From the Publisher’s Desk: Musings from Nashville as our news network starts year 11

Publisher Teresa Wippel, right, and advertising sales director Kathy Hashbarger at the LION conference in Nashville.

A week ago, I returned home from a whirlwind trip to Nashville, Tenn. — this year’s location for the annual gathering of Local Independent Online News publishers. I sit on the national board of this organization, which has more than 200 members in the U.S. and internationally.

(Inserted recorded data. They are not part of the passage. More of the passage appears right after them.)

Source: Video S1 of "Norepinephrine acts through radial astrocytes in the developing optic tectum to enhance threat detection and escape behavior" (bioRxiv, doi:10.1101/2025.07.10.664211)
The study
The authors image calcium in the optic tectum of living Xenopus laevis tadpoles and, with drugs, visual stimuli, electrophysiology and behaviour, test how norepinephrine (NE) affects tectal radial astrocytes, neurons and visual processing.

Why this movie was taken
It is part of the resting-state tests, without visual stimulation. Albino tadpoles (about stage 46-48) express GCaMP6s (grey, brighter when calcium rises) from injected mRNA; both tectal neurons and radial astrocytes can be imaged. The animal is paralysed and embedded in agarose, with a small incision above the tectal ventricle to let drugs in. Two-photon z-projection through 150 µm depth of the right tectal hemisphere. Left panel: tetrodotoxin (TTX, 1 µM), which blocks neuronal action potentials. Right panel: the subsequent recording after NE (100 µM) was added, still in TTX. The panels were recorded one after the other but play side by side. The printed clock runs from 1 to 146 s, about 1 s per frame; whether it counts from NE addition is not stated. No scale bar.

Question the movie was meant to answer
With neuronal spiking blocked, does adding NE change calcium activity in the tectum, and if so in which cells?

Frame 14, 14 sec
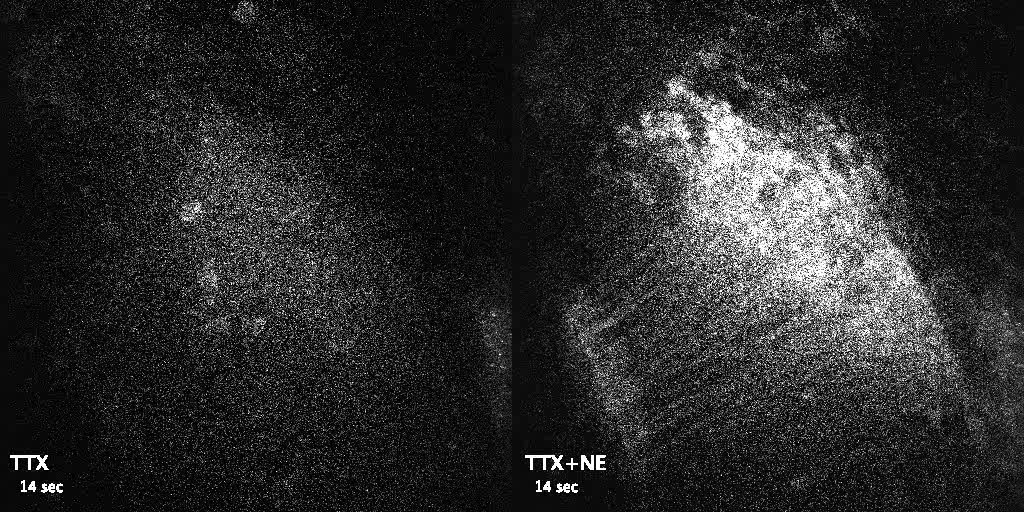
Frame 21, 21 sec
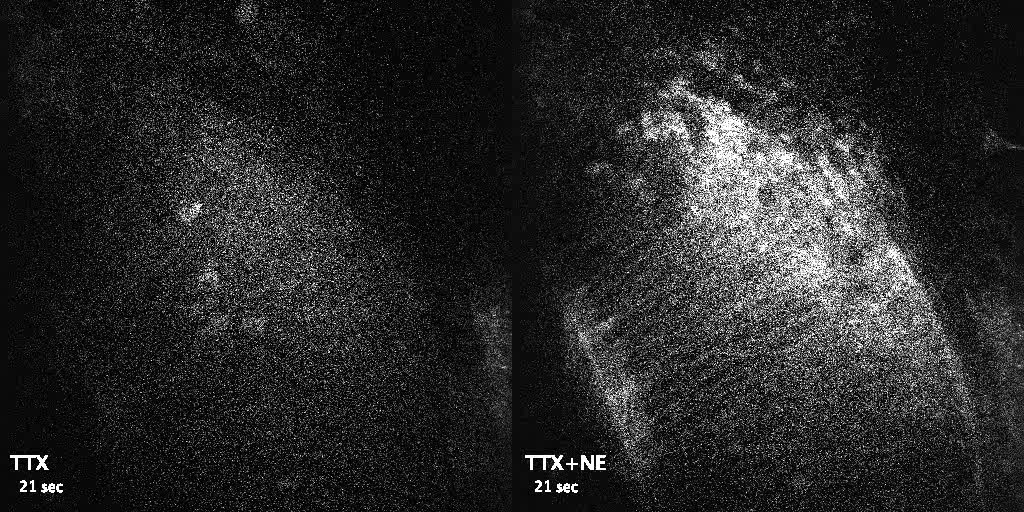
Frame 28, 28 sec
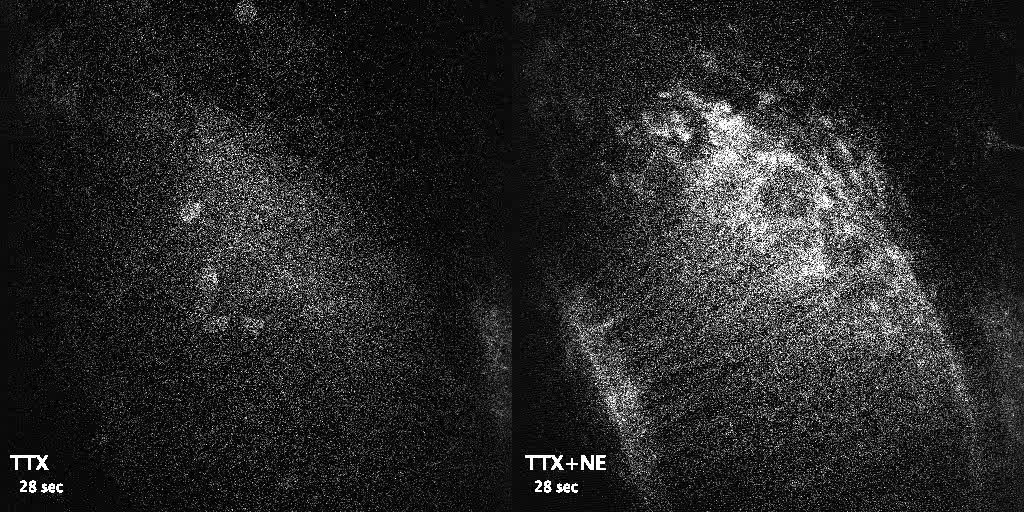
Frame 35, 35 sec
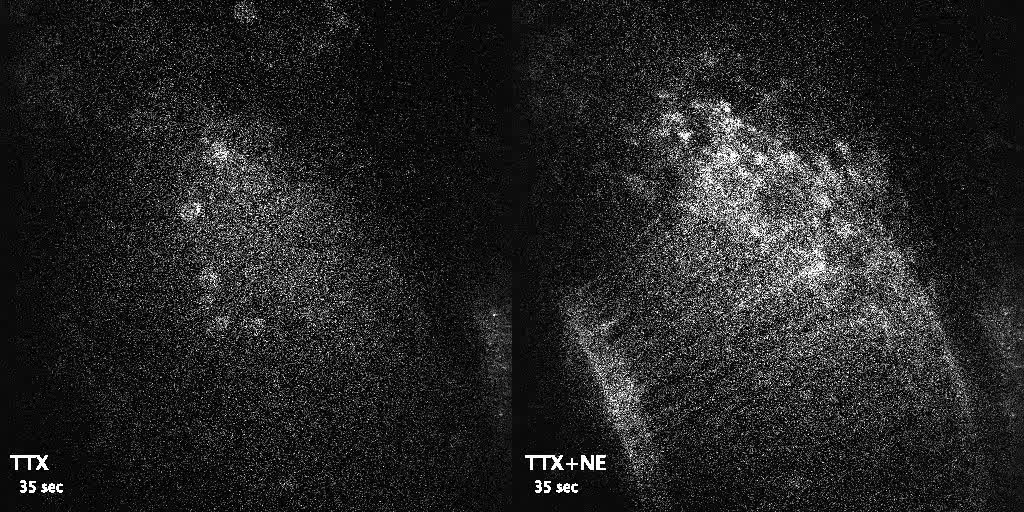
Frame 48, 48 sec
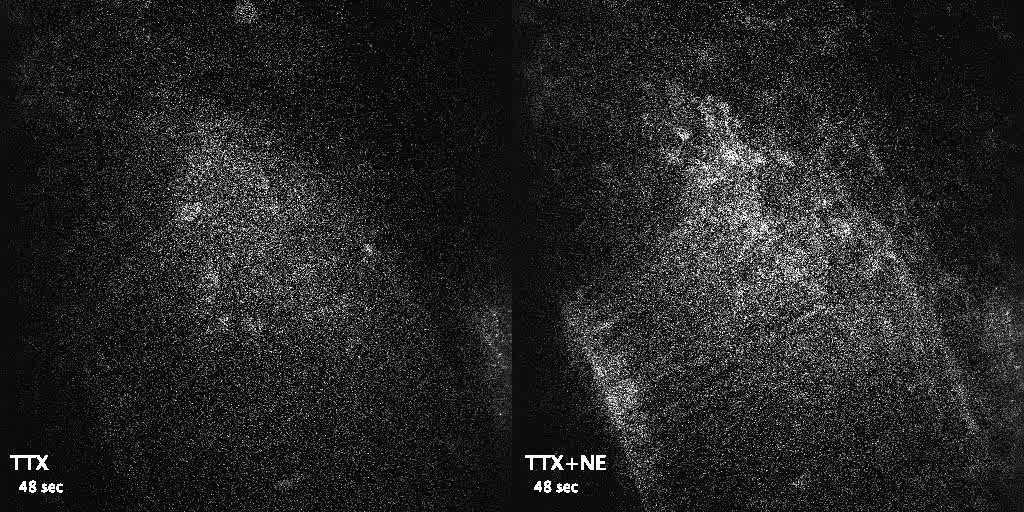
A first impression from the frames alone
One deep-neuropil site repeatedly reactivates, sometimes shrinking to a compact spot. Seen: a bright clump at what looks like the same place stands out around 13-35 s, is weaker and broader near 48-54 s, builds from 75-83 s, contracts to a compact spot at 95-100 s, returns near 111-112 s, and reappears at 137-146 s, first as a spot, then a patch, then a spot again. My earlier notes treated the late patch as being elsewhere; side by side, the positions nearly coincide. Inference: this may be a fixed pacemaker-like microdomain with a low IP3 threshold, dense stores or a thick branch point, under sustained receptor drive, rather than randomly scattered release. A neuronal neurite cluster or local synaptic site is an alternative.

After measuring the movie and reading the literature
One "reactivating" spot is two neighbouring spots
A calcium spot that seemed to switch on again and again in a tadpole's brain after norepinephrine is really two neighbouring spots about 14 micrometres apart, with overlapping but different active periods, and many other spots in the same recording also switch on more than once.

What could not be tested comes first. Nothing here labels single cells, resolves depth or blocks calcium stores, so neither the cell type nor a pacemaker mechanism can be established. Everything below on the pair rests on one movie of one animal.

The question was whether one place in the deep tectal neuropil keeps reactivating after norepinephrine while spiking is blocked. The brightness is real: after drift correction local contrast reaches about 65 grey levels, against noise near 2 in the TTX panel. But the one reported site splits into two compact spots. A is on at 9-47 and 83-114 s. B, about 16 pixels (roughly 14 µm) away, is on at 2-38, 63-106, 125-130 and 134-146 s. A dip separates two peaks in 7 of 9 time windows, and in the other 2 only B is lit. Drift of one object cannot do that. The 75-83 s and final appearances belong to B, the compact spot at 95-100 s to A, and the 48-58 s patch to a third place. The apparent contraction is B and its surroundings dimming while A stays bright.

A does return to the same place, within 2 pixels, but only once. This is not unusual. Leaving out A and B, 60 of 105 puncta activate at least twice, falling to 26 of 105 under the strictest setting; the same places before NE give 1-5. A long silence and return like A's occurs in 27 of 105. In Video S2 recurrence is equally common before NE (94 of 164) and after (89 of 156).

The best reading is neighbouring radial-astrocyte parts, endfeet or thick process segments, flattened together by projection. Spot size and a streak towards the ventricle fit it; identity remains inferred. Evidence against full independence must be stated: raw brightness of A and B correlates at 0.53, the bouts overlap, and the time-shift null is too wide to decide. A also rises with a spot 70 pixels away (r = 0.87, null 95% 0.89). Neurites, or two branches of one astrocyte, remain possible.

The paper partly shows this. Fig. 1D contains the puncta and Fig. 1F repeated bouts in single radial astrocytes after NE; no fixed-site analysis was found in the passages read, and Fig. S1 is unrelated. Hotspots that persist under TTX are known in mouse cortical astrocytes (PMC4632942). What remains is a minor instance in another animal, and a correction of the headline claim.

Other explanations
1. One fixed pacemaker with a low IP3 threshold. For: A returns within about 2 px. Against: one return only, the late activity is B, and 27 of 105 other puncta show an A-like deep return. Threshold, stores and leading were not tested. About 0.05.

2. Drift of one structure. Against: registered, and both peaks visible at once in 7 of 9 windows. Below 0.02.

3. Neuronal neurites or a synaptic cluster. Against: spiking is blocked, and TTX-panel contrast here is only about 4-19. Not excluded without labelling. About 0.15.

4. Two branches or endfeet of one astrocyte. Fig. 1B shows a cell with several endfeet. Cannot be separated from two cells; about 0.2, and compatible with the main reading.

5. Focus change across projected depths. Could dim one spot; B is lit while A is dark 16 px away. Below 0.05 as the whole cause.

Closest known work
Nearest: PMC4632942 (opened at matching passages). Mouse visual-cortex astrocytes in vivo have calcium hotspots; under TTX spontaneous hotspots exceed scattered surrogates in 14 of 19 astrocytes, and hotspots concentrate in somata and endfeet. Same: local sites that reactivate without spiking. Different: mouse, sparsely labelled cells, no bath NE. Left as new: only an instance in tadpole tectum under NE plus TTX, with cells unidentified.

PMC8021869 (opened at matching passages): NE raises calcium in olfactory-bulb astrocytes in slices with blockers including TTX, mainly via PLC/IP3. Same: direct NE response. Different: slice; no recurrence by site in the passages read.

PMC5548361 (abstract only, not opened): Xenopus radial processes end in endfeet on the vascularised pia; anatomy only.

Benfey et al. 2021, cited by the source for endfoot imaging, was not found by search and not read.

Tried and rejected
Drift or splicing as the cause. A single trace fixed at A, quiet at 134-146 s, which exposed B. A vertical chain of puncta brightening with A: only 2 of 5 exceed the time-shift 95% level, narrowly (0.57 against 0.56; 0.81 against 0.78). NE-specific recurrence in Video S2: 89/156 against 94/164. The spatial re-use index (45-66% against 5-6% by chance) as evidence for NE-driven sites: the TTX panel scores 52-71%. My earlier wording that most puncta recur (threshold-dependent, 26-70 of 105) and that A and B are uncorrelated (inconclusive) is withdrawn. An earlier count of 88 of 156 is corrected to 89.

It’s no surprise that our acronym — and our mascot — is LION. Lions are associated with pride courage, and strength — all attributes necessary to survive in today’s uncertain world of journalism, where newspapers are shrinking or disappearing altogether. Online news organizations have their own set of challenges, with fierce competition from tech giants like Facebook and Google that suck up the majority of digital advertising dollars. In fact, Facebook and Google bring in more advertising revenue than ad revenue from all U.S. newspapers combined!

(As an aside, in doing research for this column, I was surprised to learn that lions — like news organizations — are also disappearing. According to, in the last 21 years the lion population has plummeted by an estimated 43%. Today, lions are extinct in 26 African countries and there are an estimated 30,000 wild lions remaining.)

Those of you who read this occasional column from me know that I am passionate about figuring out how to make online news sustainable — for several reasons.

First, I sincerely believe that journalism is the cornerstone of our democracy, ensuring that citizens can learn about the actions of their local government and participate in the decision-making process. Some people have been sharply critical of journalism organizations these days, and it’s easy to lose sight of the importance of an unbiased new source that represents all viewpoints, as we are often surrounded in our comfortable social media bubbles by like-minded individuals.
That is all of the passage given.